---- Provided information
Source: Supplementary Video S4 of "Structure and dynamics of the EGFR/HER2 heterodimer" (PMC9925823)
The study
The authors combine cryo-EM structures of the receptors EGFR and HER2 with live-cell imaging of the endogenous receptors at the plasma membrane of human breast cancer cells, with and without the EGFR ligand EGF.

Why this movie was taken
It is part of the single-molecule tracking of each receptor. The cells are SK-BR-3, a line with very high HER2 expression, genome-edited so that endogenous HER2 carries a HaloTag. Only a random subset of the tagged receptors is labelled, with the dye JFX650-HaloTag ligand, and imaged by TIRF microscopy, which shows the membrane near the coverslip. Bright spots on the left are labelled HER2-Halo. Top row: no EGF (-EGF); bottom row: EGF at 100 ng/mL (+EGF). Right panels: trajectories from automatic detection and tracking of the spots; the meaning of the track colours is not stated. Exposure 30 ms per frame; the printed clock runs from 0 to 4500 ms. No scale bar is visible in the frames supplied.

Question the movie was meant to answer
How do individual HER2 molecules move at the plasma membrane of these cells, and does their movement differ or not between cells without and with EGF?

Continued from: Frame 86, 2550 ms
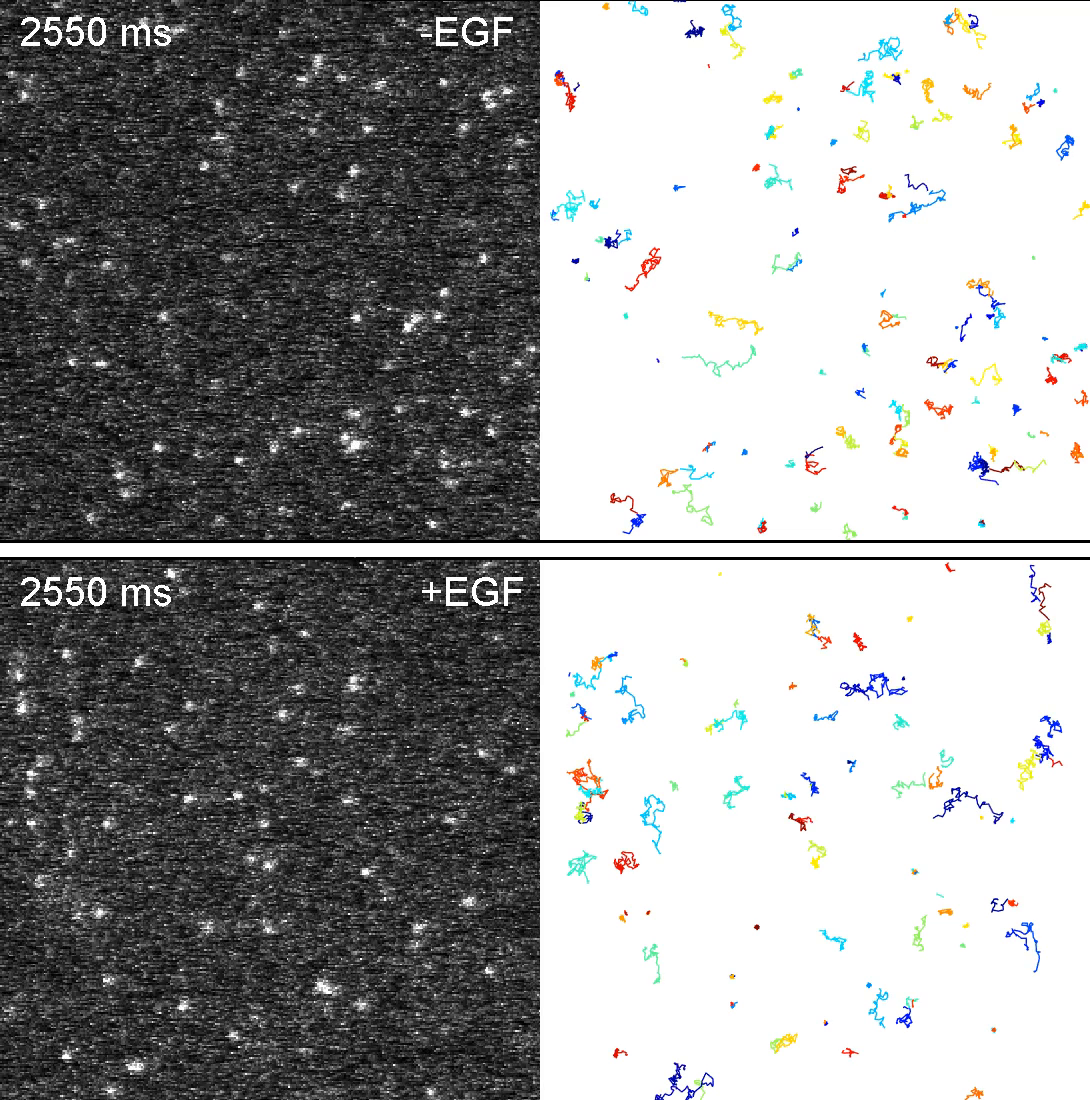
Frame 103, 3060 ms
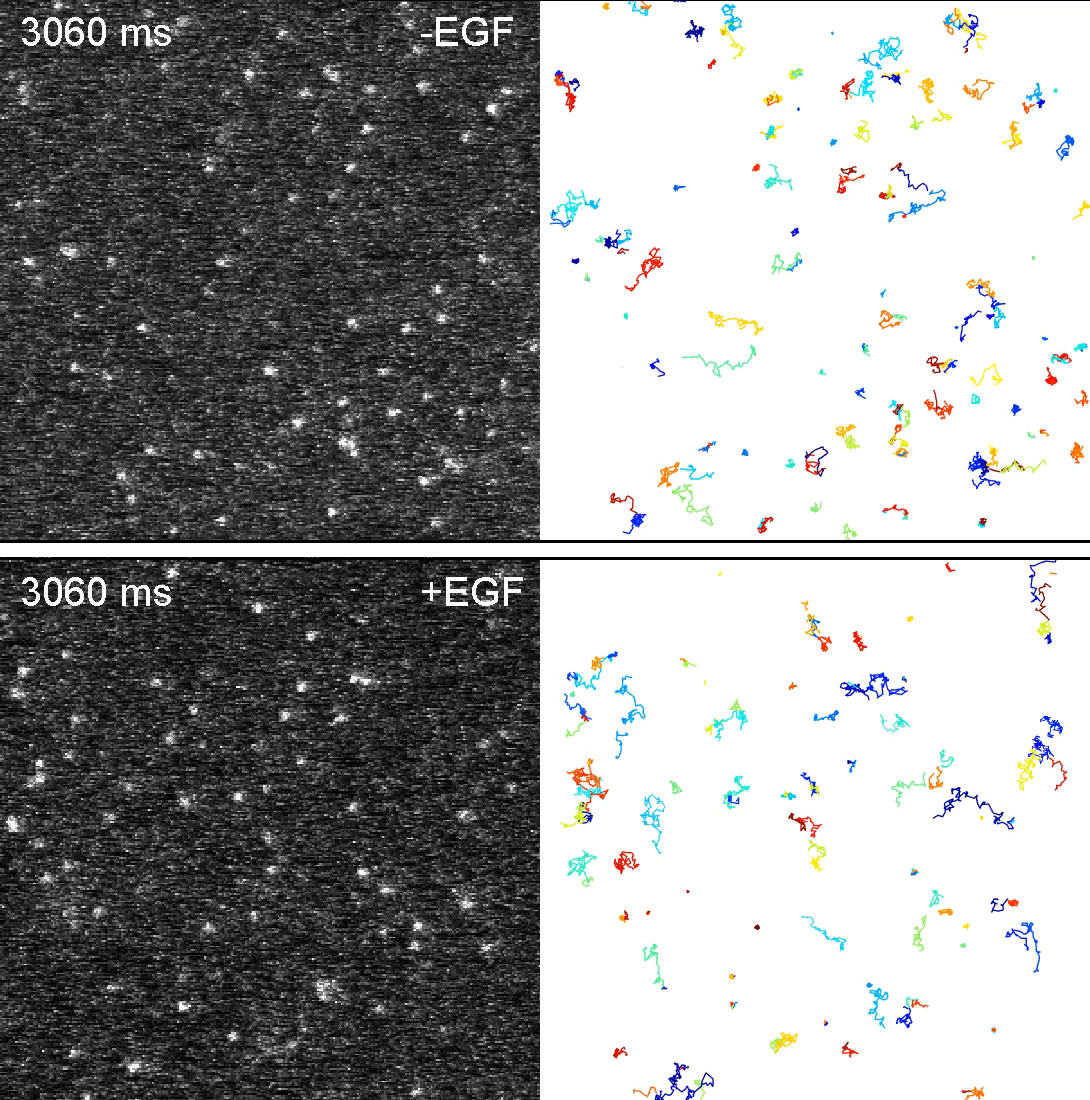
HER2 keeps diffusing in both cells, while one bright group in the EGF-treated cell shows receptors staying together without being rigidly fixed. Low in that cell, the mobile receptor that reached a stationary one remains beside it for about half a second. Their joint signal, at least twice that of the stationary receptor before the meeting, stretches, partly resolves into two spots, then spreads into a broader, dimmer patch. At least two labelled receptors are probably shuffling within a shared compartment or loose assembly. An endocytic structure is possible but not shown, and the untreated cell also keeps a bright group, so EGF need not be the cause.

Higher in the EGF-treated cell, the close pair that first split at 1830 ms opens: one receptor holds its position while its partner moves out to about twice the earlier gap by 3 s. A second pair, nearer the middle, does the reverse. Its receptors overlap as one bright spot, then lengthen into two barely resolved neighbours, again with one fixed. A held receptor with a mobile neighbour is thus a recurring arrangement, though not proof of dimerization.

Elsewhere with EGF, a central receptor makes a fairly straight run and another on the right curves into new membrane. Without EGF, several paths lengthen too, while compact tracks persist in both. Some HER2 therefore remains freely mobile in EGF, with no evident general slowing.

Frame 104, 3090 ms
--------
Could the data above be reproduced exactly, with the pictures left out?

**Task output**
Source: Supplementary Video S4 of "Structure and dynamics of the EGFR/HER2 heterodimer" (PMC9925823)
The study
The authors combine cryo-EM structures of the receptors EGFR and HER2 with live-cell imaging of the endogenous receptors at the plasma membrane of human breast cancer cells, with and without the EGFR ligand EGF.

Why this movie was taken
It is part of the single-molecule tracking of each receptor. The cells are SK-BR-3, a line with very high HER2 expression, genome-edited so that endogenous HER2 carries a HaloTag. Only a random subset of the tagged receptors is labelled, with the dye JFX650-HaloTag ligand, and imaged by TIRF microscopy, which shows the membrane near the coverslip. Bright spots on the left are labelled HER2-Halo. Top row: no EGF (-EGF); bottom row: EGF at 100 ng/mL (+EGF). Right panels: trajectories from automatic detection and tracking of the spots; the meaning of the track colours is not stated. Exposure 30 ms per frame; the printed clock runs from 0 to 4500 ms. No scale bar is visible in the frames supplied.

Question the movie was meant to answer
How do individual HER2 molecules move at the plasma membrane of these cells, and does their movement differ or not between cells without and with EGF?

Continued from: Frame 86, 2550 ms
Frame 103, 3060 ms
HER2 keeps diffusing in both cells, while one bright group in the EGF-treated cell shows receptors staying together without being rigidly fixed. Low in that cell, the mobile receptor that reached a stationary one remains beside it for about half a second. Their joint signal, at least twice that of the stationary receptor before the meeting, stretches, partly resolves into two spots, then spreads into a broader, dimmer patch. At least two labelled receptors are probably shuffling within a shared compartment or loose assembly. An endocytic structure is possible but not shown, and the untreated cell also keeps a bright group, so EGF need not be the cause.

Higher in the EGF-treated cell, the close pair that first split at 1830 ms opens: one receptor holds its position while its partner moves out to about twice the earlier gap by 3 s. A second pair, nearer the middle, does the reverse. Its receptors overlap as one bright spot, then lengthen into two barely resolved neighbours, again with one fixed. A held receptor with a mobile neighbour is thus a recurring arrangement, though not proof of dimerization.

Elsewhere with EGF, a central receptor makes a fairly straight run and another on the right curves into new membrane. Without EGF, several paths lengthen too, while compact tracks persist in both. Some HER2 therefore remains freely mobile in EGF, with no evident general slowing.

Frame 104, 3090 ms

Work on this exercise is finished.